Segment Open

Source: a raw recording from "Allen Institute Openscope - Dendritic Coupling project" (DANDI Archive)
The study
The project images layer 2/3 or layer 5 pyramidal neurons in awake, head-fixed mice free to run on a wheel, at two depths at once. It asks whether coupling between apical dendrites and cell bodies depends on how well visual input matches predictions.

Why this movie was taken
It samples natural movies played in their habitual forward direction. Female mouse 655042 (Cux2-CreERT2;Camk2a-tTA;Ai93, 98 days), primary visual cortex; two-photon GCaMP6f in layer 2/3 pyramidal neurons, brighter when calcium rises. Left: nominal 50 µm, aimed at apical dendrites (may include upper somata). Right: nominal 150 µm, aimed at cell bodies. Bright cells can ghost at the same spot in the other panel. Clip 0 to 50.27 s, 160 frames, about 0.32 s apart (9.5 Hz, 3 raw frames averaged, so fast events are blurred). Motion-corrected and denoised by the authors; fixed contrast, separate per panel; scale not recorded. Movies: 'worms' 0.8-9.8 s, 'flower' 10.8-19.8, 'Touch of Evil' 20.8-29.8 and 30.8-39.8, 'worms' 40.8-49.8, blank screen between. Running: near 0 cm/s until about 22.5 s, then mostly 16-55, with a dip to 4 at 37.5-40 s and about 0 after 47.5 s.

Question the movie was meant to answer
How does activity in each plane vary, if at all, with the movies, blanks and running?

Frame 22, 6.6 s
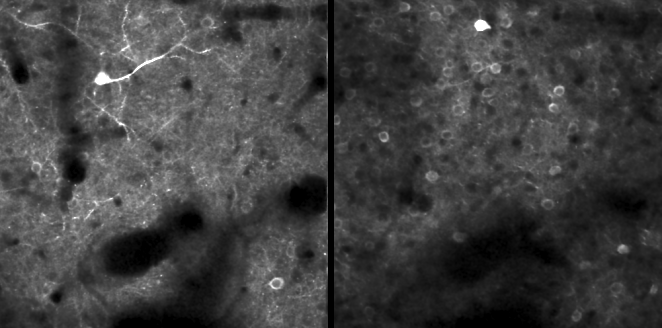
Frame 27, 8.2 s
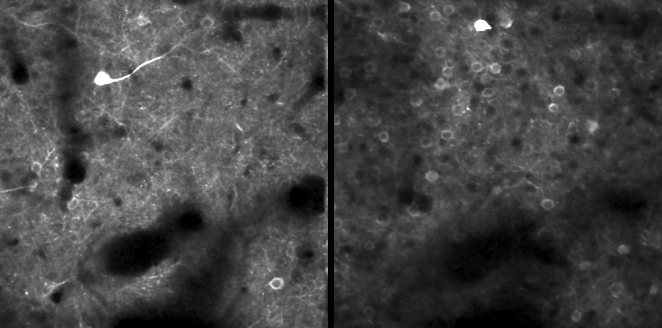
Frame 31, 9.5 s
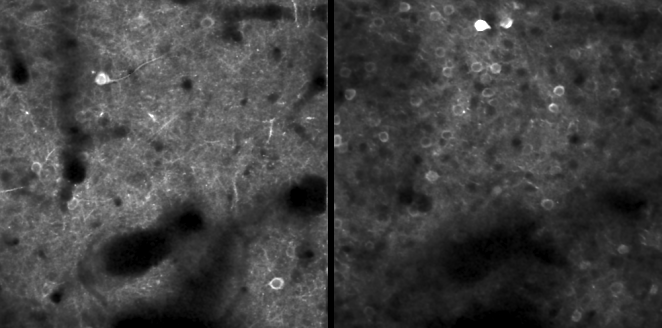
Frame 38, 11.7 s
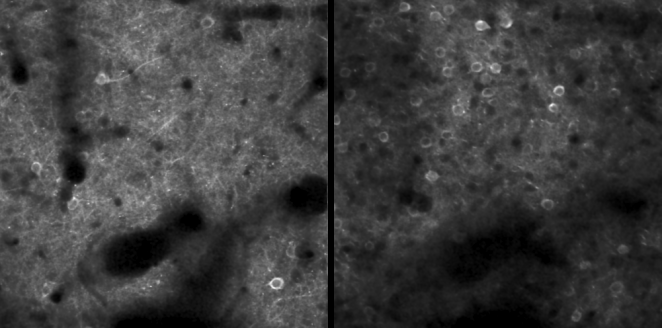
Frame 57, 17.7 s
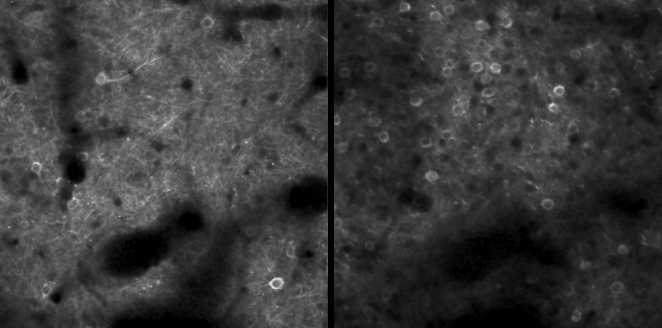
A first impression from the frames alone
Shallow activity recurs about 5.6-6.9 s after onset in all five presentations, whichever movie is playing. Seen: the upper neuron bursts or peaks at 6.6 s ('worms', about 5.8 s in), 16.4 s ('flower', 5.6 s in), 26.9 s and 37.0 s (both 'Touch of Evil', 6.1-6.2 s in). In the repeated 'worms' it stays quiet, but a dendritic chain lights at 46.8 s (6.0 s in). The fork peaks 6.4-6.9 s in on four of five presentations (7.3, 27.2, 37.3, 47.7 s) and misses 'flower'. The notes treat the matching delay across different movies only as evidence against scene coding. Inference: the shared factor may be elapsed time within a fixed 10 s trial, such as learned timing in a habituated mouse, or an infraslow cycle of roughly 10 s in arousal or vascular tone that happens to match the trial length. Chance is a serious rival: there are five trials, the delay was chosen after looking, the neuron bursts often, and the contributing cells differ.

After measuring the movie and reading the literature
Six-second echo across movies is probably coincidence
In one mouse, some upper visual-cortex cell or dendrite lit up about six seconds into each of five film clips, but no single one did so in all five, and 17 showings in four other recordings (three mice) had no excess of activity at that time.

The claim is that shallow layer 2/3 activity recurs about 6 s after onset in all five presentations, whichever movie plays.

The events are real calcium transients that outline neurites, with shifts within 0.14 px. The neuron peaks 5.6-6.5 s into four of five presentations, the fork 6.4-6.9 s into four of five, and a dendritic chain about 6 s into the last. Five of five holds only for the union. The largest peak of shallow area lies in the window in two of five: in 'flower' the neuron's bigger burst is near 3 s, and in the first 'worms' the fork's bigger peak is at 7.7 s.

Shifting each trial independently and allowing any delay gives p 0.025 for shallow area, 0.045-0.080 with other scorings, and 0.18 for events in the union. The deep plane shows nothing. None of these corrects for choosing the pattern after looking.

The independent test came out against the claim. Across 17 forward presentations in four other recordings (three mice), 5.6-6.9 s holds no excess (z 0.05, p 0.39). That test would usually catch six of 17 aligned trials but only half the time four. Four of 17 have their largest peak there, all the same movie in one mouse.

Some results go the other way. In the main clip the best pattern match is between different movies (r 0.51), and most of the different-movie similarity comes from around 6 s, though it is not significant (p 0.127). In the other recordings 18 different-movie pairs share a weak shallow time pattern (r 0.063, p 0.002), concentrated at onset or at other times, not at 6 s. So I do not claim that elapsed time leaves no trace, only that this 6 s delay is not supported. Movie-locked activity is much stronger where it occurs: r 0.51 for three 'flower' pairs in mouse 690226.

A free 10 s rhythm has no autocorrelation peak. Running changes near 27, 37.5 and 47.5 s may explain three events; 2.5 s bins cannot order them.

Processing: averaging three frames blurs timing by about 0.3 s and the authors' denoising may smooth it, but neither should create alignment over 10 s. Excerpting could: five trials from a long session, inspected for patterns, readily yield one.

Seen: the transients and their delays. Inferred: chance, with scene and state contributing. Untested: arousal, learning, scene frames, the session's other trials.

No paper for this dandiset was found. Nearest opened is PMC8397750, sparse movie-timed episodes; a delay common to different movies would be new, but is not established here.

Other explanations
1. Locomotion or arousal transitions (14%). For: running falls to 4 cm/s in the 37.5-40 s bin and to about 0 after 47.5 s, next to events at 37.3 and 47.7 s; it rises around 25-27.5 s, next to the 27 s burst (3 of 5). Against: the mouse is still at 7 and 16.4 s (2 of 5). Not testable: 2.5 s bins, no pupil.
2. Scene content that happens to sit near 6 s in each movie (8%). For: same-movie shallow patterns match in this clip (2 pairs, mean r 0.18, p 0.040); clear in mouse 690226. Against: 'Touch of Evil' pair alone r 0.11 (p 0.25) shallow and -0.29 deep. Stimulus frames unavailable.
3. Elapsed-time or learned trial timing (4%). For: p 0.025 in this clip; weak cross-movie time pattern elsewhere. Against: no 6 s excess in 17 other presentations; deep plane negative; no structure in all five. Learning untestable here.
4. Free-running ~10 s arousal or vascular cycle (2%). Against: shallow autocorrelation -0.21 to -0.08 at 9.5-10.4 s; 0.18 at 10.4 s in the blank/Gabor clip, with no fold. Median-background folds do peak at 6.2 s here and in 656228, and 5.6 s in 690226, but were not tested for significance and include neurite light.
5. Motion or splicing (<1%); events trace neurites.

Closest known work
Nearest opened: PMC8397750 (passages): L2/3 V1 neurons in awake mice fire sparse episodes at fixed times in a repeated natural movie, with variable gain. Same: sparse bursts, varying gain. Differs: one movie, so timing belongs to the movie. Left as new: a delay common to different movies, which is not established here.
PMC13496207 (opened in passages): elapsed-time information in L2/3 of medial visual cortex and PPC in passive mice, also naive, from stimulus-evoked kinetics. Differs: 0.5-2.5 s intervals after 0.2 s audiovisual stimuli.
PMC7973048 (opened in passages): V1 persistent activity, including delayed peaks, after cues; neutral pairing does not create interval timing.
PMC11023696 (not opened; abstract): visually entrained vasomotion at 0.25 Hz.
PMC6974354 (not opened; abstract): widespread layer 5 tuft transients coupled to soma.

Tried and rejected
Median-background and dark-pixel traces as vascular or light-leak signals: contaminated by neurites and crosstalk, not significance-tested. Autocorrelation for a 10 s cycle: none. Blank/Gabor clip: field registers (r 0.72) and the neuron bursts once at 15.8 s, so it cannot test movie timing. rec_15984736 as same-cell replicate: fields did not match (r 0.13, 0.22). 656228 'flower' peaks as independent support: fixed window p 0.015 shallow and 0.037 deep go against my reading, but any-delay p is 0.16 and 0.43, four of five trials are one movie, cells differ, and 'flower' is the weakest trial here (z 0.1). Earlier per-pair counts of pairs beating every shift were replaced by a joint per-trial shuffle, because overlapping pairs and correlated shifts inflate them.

Segment Closed

PROBLEM TO SOLVE
Among the entries above, locate the line with "Question the movie was meant to answer" and the line with "Frame 57, 17.7 s". Give those two lines and all lines between them again, exactly, leaving out the pictures.

YOUR RESPONSE
Question the movie was meant to answer
How does activity in each plane vary, if at all, with the movies, blanks and running?

Frame 22, 6.6 s
Frame 27, 8.2 s
Frame 31, 9.5 s
Frame 38, 11.7 s
Frame 57, 17.7 s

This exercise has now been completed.